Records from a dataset
=-=-=-=-=
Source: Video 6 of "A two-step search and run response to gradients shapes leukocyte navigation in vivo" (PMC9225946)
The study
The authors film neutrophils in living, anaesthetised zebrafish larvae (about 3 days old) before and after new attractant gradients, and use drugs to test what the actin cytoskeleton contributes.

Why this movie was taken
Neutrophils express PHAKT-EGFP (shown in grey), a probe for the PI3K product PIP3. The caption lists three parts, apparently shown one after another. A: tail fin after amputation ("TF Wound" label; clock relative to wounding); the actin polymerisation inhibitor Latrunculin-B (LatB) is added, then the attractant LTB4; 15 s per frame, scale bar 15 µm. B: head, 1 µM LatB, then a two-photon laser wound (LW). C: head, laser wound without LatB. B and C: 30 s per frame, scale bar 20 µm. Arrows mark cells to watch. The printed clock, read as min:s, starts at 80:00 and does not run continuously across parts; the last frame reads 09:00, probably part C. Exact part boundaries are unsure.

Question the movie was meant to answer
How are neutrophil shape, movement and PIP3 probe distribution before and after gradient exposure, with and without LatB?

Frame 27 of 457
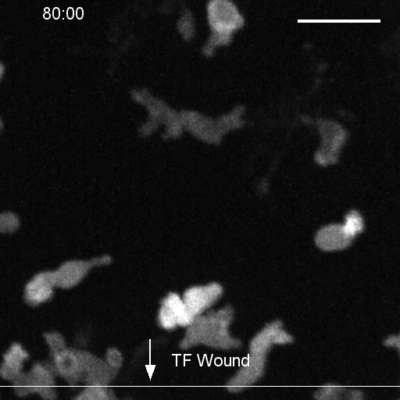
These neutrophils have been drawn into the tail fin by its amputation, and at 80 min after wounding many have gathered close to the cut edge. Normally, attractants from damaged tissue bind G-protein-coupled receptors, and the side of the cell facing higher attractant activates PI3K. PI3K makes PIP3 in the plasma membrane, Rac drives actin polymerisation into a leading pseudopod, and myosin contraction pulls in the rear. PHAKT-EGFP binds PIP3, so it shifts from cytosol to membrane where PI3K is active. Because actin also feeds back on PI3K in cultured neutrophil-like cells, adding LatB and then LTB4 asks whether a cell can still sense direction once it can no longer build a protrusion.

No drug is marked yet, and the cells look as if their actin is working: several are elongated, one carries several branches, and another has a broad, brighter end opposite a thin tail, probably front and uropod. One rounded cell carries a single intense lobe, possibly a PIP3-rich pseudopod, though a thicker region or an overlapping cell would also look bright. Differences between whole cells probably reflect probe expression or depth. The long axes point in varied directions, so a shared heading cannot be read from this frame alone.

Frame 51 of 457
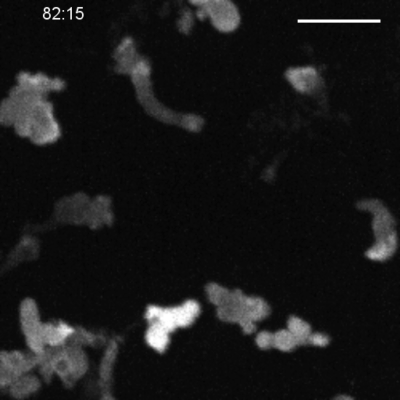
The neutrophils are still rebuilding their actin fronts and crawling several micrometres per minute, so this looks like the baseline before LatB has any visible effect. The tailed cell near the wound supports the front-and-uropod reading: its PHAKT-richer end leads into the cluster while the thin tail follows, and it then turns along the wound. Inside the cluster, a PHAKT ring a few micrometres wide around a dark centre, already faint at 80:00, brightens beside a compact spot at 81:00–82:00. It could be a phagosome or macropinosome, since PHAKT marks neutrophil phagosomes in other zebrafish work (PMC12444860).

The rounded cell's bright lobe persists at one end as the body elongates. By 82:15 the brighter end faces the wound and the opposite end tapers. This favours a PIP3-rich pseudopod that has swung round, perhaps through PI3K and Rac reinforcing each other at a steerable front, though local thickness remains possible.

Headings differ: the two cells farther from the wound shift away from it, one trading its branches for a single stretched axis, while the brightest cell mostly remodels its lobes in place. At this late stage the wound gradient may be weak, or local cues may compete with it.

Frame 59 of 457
=-=-=-=-=
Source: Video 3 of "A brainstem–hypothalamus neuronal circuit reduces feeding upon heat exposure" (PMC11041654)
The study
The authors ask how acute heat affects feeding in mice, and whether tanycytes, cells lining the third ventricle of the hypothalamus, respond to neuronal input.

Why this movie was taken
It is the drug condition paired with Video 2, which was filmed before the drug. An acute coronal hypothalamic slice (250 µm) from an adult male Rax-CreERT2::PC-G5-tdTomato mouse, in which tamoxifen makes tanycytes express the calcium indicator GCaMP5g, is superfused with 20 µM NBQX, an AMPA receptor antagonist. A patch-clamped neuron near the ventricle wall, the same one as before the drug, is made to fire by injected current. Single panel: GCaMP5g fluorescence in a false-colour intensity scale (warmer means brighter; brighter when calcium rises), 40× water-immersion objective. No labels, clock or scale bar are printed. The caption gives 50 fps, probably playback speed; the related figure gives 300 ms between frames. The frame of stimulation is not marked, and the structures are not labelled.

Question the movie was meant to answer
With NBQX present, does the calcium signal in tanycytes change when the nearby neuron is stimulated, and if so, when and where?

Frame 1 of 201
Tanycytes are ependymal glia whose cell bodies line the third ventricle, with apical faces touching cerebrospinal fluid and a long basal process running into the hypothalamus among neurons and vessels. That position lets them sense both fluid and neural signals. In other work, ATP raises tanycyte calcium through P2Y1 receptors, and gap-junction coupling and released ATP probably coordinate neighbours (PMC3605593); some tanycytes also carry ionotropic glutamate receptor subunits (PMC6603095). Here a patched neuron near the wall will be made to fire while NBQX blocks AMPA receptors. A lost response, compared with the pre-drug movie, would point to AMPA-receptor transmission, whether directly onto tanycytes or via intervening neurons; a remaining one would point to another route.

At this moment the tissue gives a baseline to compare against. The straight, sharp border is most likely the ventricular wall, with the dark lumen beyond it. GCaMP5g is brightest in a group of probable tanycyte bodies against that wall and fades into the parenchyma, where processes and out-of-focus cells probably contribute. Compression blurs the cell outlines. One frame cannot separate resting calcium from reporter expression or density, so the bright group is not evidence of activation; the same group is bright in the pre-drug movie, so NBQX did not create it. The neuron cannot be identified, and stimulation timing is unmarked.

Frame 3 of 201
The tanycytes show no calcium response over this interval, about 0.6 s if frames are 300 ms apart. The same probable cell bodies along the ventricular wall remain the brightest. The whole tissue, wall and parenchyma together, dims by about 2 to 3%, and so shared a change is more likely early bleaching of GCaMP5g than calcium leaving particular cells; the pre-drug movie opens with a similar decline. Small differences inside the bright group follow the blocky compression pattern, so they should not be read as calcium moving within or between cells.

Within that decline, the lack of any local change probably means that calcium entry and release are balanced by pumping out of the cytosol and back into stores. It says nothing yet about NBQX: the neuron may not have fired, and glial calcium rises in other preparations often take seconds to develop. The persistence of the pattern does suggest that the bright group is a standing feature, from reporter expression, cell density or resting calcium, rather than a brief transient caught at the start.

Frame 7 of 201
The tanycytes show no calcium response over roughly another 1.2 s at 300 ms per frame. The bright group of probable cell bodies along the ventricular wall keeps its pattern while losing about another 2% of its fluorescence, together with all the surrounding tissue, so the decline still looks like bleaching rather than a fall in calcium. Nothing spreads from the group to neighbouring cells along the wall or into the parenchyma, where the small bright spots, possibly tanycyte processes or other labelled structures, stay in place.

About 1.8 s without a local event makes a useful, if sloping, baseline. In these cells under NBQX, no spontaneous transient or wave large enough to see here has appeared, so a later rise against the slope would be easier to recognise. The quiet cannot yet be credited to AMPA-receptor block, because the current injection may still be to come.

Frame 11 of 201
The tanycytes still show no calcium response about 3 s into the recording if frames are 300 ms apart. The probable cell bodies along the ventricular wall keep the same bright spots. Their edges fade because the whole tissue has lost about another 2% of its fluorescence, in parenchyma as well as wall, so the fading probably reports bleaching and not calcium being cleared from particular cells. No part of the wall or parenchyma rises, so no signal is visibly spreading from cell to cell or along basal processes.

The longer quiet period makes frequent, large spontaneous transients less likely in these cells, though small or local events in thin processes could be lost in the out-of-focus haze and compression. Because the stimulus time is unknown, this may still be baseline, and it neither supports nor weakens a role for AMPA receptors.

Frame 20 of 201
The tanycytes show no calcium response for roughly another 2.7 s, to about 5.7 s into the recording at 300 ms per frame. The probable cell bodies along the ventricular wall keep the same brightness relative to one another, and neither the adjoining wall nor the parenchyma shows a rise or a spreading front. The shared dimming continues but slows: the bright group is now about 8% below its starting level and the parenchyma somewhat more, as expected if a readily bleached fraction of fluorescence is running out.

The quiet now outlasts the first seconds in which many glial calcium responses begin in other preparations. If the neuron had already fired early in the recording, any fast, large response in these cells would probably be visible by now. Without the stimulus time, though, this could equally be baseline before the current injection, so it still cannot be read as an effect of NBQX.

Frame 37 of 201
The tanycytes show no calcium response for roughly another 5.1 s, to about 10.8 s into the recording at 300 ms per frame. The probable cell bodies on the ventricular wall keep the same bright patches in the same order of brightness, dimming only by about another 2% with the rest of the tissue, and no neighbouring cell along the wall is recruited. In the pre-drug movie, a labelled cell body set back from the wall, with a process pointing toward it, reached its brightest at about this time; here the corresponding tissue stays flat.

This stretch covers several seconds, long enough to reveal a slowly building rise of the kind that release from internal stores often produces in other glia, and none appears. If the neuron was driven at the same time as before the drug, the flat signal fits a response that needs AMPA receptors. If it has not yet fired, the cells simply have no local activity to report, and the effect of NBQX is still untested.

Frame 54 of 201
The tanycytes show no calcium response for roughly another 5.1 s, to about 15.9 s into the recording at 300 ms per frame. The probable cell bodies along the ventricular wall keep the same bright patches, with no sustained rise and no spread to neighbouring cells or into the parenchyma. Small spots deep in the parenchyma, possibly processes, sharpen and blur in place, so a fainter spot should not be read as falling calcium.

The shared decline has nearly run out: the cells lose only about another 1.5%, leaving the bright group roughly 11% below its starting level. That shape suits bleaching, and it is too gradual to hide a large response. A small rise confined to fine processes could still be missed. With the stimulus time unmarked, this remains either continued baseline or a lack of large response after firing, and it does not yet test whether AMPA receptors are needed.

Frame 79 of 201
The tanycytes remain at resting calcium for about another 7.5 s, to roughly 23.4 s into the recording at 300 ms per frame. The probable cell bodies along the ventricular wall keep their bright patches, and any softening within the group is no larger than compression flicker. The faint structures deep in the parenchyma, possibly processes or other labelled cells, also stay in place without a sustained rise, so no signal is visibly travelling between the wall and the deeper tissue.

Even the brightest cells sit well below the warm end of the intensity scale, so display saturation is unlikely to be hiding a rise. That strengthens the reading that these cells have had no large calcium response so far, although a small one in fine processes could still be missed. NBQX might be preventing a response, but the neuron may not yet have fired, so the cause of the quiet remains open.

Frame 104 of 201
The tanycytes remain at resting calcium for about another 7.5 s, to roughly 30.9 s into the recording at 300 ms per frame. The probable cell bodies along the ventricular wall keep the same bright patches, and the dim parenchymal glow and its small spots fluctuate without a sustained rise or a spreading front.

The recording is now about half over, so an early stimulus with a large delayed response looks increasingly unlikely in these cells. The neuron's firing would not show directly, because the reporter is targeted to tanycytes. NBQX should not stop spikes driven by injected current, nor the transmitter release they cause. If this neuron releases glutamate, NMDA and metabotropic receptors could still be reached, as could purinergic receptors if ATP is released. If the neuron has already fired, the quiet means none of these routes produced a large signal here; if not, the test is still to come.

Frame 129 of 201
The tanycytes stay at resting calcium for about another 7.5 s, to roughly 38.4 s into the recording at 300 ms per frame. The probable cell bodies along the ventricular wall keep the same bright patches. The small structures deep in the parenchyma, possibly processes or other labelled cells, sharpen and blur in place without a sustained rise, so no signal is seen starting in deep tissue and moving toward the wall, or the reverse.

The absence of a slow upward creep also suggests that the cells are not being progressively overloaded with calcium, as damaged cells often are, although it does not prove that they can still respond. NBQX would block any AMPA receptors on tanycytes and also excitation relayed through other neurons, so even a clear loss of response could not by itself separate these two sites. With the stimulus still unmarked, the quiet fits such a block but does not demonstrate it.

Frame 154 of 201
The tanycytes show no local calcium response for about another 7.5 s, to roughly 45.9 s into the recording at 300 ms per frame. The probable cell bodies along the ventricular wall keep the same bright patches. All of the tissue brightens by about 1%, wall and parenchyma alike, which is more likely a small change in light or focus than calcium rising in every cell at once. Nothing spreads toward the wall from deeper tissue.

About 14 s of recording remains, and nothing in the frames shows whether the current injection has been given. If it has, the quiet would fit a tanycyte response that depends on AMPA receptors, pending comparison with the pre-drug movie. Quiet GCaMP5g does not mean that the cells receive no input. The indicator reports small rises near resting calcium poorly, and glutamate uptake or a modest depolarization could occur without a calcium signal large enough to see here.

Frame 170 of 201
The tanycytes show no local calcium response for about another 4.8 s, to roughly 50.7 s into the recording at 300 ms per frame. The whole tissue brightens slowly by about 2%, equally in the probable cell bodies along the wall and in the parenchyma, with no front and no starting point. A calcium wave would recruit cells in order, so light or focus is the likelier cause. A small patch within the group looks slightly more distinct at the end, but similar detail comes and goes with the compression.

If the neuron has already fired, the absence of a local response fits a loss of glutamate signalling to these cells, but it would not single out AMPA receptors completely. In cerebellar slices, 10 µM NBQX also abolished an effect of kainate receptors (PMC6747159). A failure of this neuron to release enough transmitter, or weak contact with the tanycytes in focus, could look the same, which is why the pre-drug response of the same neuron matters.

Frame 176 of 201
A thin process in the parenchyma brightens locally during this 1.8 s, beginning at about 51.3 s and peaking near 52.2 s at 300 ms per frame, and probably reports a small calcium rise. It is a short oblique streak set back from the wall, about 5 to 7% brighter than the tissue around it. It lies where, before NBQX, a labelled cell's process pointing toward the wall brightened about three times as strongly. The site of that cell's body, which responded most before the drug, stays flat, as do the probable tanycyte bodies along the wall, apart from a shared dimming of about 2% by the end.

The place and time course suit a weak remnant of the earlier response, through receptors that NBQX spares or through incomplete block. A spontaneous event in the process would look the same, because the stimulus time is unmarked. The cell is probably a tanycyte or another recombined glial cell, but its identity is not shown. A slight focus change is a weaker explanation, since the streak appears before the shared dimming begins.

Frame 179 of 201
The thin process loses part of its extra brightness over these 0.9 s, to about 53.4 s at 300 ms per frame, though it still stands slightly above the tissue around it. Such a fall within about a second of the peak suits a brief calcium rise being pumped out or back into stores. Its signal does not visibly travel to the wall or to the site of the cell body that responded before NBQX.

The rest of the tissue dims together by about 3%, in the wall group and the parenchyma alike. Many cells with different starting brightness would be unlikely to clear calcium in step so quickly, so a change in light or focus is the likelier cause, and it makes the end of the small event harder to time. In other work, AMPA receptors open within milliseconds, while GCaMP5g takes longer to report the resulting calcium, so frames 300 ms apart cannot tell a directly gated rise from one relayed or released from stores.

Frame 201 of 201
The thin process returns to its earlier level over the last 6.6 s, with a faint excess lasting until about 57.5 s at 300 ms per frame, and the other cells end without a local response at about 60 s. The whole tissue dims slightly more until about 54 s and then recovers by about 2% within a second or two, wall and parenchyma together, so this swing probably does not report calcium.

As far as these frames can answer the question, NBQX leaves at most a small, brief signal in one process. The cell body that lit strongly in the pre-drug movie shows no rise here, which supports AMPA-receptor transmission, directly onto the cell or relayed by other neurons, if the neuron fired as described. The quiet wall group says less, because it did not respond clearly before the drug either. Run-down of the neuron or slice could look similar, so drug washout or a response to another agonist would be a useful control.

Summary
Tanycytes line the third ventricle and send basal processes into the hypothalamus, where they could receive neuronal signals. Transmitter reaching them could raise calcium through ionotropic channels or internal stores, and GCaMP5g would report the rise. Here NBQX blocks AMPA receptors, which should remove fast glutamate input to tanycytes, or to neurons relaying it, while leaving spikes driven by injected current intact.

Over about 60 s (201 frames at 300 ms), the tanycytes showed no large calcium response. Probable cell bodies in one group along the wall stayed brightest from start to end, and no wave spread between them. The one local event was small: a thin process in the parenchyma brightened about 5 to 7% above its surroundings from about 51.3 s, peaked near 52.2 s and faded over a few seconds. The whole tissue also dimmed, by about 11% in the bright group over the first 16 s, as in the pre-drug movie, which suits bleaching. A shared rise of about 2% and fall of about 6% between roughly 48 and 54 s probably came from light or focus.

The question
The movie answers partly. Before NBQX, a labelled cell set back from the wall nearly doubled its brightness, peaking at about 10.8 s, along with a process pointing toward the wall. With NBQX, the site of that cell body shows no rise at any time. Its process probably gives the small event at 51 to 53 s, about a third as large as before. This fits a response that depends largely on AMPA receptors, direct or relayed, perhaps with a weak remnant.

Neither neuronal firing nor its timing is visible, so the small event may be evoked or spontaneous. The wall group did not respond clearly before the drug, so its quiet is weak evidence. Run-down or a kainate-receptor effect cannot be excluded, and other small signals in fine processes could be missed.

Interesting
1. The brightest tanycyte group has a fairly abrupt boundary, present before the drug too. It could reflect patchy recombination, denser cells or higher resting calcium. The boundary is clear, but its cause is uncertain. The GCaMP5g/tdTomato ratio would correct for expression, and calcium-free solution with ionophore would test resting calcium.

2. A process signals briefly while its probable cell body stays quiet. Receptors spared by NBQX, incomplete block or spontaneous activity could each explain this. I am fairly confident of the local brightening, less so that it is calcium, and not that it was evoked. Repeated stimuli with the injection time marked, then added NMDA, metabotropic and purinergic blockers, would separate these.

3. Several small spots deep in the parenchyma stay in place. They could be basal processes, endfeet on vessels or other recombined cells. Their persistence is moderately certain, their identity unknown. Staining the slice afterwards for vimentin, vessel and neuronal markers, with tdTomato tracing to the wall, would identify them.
=-=-=-=-=
*YOUR TASK*
Look above for the line holding "Source: Video 6" and the line holding "Neutrophils express PHAKT-EGFP", then output exactly those two lines and every line between them, nothing more.

*WRITTEN REPLY*
Source: Video 6 of "A two-step search and run response to gradients shapes leukocyte navigation in vivo" (PMC9225946)
The study
The authors film neutrophils in living, anaesthetised zebrafish larvae (about 3 days old) before and after new attractant gradients, and use drugs to test what the actin cytoskeleton contributes.

Why this movie was taken
Neutrophils express PHAKT-EGFP (shown in grey), a probe for the PI3K product PIP3. The caption lists three parts, apparently shown one after another. A: tail fin after amputation ("TF Wound" label; clock relative to wounding); the actin polymerisation inhibitor Latrunculin-B (LatB) is added, then the attractant LTB4; 15 s per frame, scale bar 15 µm. B: head, 1 µM LatB, then a two-photon laser wound (LW). C: head, laser wound without LatB. B and C: 30 s per frame, scale bar 20 µm. Arrows mark cells to watch. The printed clock, read as min:s, starts at 80:00 and does not run continuously across parts; the last frame reads 09:00, probably part C. Exact part boundaries are unsure.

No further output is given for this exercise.